Generasi muda merupakan pilar penting dalam perkembangan dan kemajuan sebuah bangsa. Mereka dianggap sebagai agen perubahan yang memiliki potensi untuk membawa inovasi dan pembaruan. Namun, di sisi lain, fenomena golput (golongan putih) atau abstain dalam pemilihan umum sering kali melibatkan generasi muda. Golput menjadi sebuah isu yang serius karena mengindikasikan adanya ketidakpercayaan atau apatisme politik di kalangan masyarakat, khususnya generasi muda.
Sikap Apatisme
Banyak kalangan generasi muda yang memilih untuk golput karena merasa tidak ada calon yang mewakili aspirasi mereka atau karena ketidakpercayaan terhadap sistem politik yang ada. Sikap apatisme ini bisa menjadi ancaman bagi demokrasi karena partisipasi politik yang rendah dapat mengurangi legitimasi dari sistem demokrasi itu sendiri.

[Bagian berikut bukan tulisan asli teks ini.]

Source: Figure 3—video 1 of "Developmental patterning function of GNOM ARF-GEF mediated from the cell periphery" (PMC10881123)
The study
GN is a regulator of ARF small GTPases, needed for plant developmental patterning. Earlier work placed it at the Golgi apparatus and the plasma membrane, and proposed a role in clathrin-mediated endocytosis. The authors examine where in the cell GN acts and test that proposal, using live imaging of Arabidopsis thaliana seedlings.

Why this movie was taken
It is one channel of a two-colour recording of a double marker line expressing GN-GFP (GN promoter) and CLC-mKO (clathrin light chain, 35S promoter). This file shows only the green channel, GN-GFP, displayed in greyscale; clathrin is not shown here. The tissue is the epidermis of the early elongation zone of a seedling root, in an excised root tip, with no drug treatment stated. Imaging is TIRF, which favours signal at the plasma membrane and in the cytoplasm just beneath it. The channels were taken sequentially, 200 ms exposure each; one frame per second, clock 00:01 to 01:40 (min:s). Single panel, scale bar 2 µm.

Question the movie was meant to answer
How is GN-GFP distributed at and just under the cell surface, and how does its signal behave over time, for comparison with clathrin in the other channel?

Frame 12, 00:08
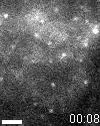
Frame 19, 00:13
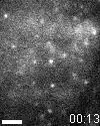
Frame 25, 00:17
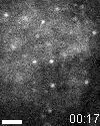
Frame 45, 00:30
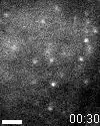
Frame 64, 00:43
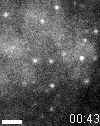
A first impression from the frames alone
One GNOM site switches on and off many times at a fixed address. The frames show GN-GFP as a compact spot here around 00:03 to 00:06, bright at 00:29 to 00:30, weak at 00:34, back at 00:35 and 00:43, faint at 00:46 to 00:49, bright at 00:51 to 00:53, nearly lost at 00:57, bright at 01:00 to 01:05, faint at 01:09 to 01:12, bright at 01:13 to 01:17, hidden or emptied at 01:20, and present again at 01:28 to 01:40. The position barely changes. Neighbouring foci often stay bright during its losses, so a whole-field focus change cannot explain all of them. I infer a lasting landmark (scaffold, lipid domain, or ER or wall contact) that GNOM binds in bouts. The bouts are spaced by some 10 to 20 s, but too few are seen to claim a rhythm. A tethered structure bobbing in depth, or repeated new assemblies at a hotspot, could look the same.

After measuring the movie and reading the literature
A lasting GNOM spot brightens and dims
One spot of the trafficking protein GNOM at the surface of a root cell stays in place and rises and falls about two-fold in brightness over seconds; after the first 26 seconds no gap of three seconds or longer was found, so switching fully off and on is not supported there.

Untested first: this film has no reference structure at the site, so it cannot tell whether GNOM molecules come and go or the whole structure moves in depth. What follows concerns one site in one film.

GNOM marks compact, long-lived structures at the root cell periphery. The first reader saw one near the cell margin seem to switch off and on at a fixed address and inferred a landmark that GNOM binds in bouts.

The brightness changes are real. Every third frame is a copy; after removing them and fitting the spot over local background, the named epochs reproduce: 114 at 27-31 s, 74 at 46-49 s, 133 at 51-56 s, 89 at 57-59 s, 142 at 60-65 s. None of 40 steady spots planted in the film varied as much, and the changes do not follow the other foci.

'Off' is not supported after 26 s. Between 27 and 78 s, 52 of 52 three-second means and 51 of 52 single frames exceed the local null. Planted gaps of 3 s or more were caught 40 times of 40; gaps of 1-2 s often escape the averaged test, and a one-second gap at 47 s or under the haze at 84 s remains possible. In the first 26 s, two windows are indistinguishable from empty, so a true return there is possible. Amplitudes fit one population, with no rhythm, although a planted two-level spot halving in brightness gives a similar spread.

The site is ordinary. In this film 21 of 22 sites fluctuate beyond planted steady spots, and four reach three dim-bright cycles. So do 75 of 84 bright sites in the Golgi-free GNfwr movie, though only 14% dim deeply and recover twice. GNL1 scores highly on that cycle count, so it is not GNOM-specific. Persistence is not universal: 10 of 22 sites here stay above threshold from 27 s.

One result is unresolved. This site's signal weakly follows the clathrin channel at the same pixels (r = 0.31, 0 of 85 shifts as large). Shared depth motion, bleed-through or nearby clathrin could cause it; it was among the highest of the sites compared.

The best reading is a lasting structure with graded signal. The paper reports stable docking, often beyond 100 s, and leaves depth open. Its Figure 3B, from this experiment, displays a track that fades and re-brightens in place, without comment or measurement; its clathrin-adaptor control also shows uneven tracks. The nearest outside analogues I opened are fluctuating weak endocytic spots and stationary contact-site puncta. What is left is a modest measurement, not a new behaviour.

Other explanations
1) GN binding in full on/off bouts at a landmark: about 10%. For: fixed address, independence from neighbours, two possibly empty early windows. Against: no gap of 3 s or more after 26 s, one-population amplitudes, no rhythm. 2) Partial exchange of GN at a lasting structure: about 30% as main cause; no direct test. 3) Depth motion of the structure: about 40% as main cause. For: TIRF depth sensitivity, paper leaves depth open, and the site's detrended signal follows the CLC-mKO channel at the same pixels (r=0.31; 0 of 85 circular shifts as large), as shared depth or bleed-through would give. Against: nothing decisive; across 17 sites the GN-CLC correlation averages 0.11, range -0.13 to 0.34, so this site was among the highest and not corrected for selection. 4) GFP bleed-through into mKO explains that correlation: untested directly; CLC excess at sites does not track GN brightness (Spearman 0.25, p=0.37, n=15). Real local clathrin is also open, though I see no fixed clathrin spot here. 5) Passing haze: main cause about 10%; it affects 79-84 s; detrended correlation 0.14-0.23. 6) Focus, laser or display scaling: under 5%. 7) Noise alone: under 1%. 8) New structures arriving at one hotspot, first 26 s only: 5-10%. These overlap and do not sum to one.

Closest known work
PMC10881123 (source, opened): same structures, fixed address, long residence; uneven kymograph brightness displayed, not measured. Nearest outside paper opened: PMC5401915 (by keyword): plant TIRF of AP2, weak spots fluctuate near detection and tracks need gap closing; same measurement issue, different protein. PMC5100027 (by keyword): stationary SYT1 ER-PM contact puncta; a possible landmark, no GNOM and no intensity traces. PMC7615741 (by keyword): endocytic condensates; scaffold analogy only. PMC6398479, PMC8748900: search abstracts only. Left as new: only a measured amplitude for a fluctuation the source figure already displays.

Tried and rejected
Rejected: two-state mixture; periodicity; common-mode focus; haze as main driver. The site is not an outlier: mid-band variation 0.27 ranks 8th of 22, and 4 of 22 sites (this one included) reach 3 cycles; 9 of 22 exceed the cycles of planted steady spots. Results against my reading: two early windows not above null; 82-84 s barely above (47 vs 38); 47 s and 84 s single frames below null threshold; 120/60 switching matches SD and minimum; 12 of 22 sites do not stay above threshold; CLC correlation 0.31 is significant by shifts and CLC signal at GN sites is above shifted positions (2.87 vs 0.16, SD 0.83), cause unresolved. The cycle metric also scores GNL1 highly.

Sikap tidak percaya pada system politik didapatkan oleh mereka dari hasil diskusi dan hasil terpaan media. Banyak diantara mereka yang masih illiterate , yang pada akhirnya termakan isu hoaks dan ajakan untuk apatis terhadap kondisi negara. Generasi muda banyak dialihkan pada isu-isu yang bersifat entertain dan dilupakan pada hal-hal serius seperti misalnya terkait dengan politik.
Politik sebenarnya bukan momok yang harus dihindari, namun banyaknya hidangan berita yang menayangkan kriminalisasi dan kasus hukum yang khas bau politik menjadikan isu politik berubah menyeramkan. Sebagai contoh adalah penangkapan anggota masyarakat yang dianggap menyalahgunakan Teknologi Informasi dan Komunikasi (TIK), hanya karena postingan di media social mereka dianggap mencemarkan nama baik seseorang. Hal ini menyebakan anak muda, kembali malu-malu untuk bersuara karena takut masuk bui.
Selain itu, banyaknya kasus korupsi oleh pejabat public maupun tokoh politik yang diberitakan media juga menyebabkan anak muda semakin tidak percaya dengan figure legislative. Mereka menganggap bahwa kekuasaan yang dilanggengkan melalui Pemilu hanya akan menciptakan manusia manusia yang lupa diri dan tamak pada kekayaan negara.
Kondisi diatas menjadi salah satu alarm dari beberapa pihak untuk segera mengambil tindakan prefentif maupun kuratif. Tindakan yang paling mungkin dilakukan adalah dengan preventif yaitu melakukan literasi digital sekaligus edukasi politik. Kedua hal ini harus sinergi, agar anak muda yang sudah melek media digital mau dan mampu berperan aktif pada dunia perpolitikan di Indonesia.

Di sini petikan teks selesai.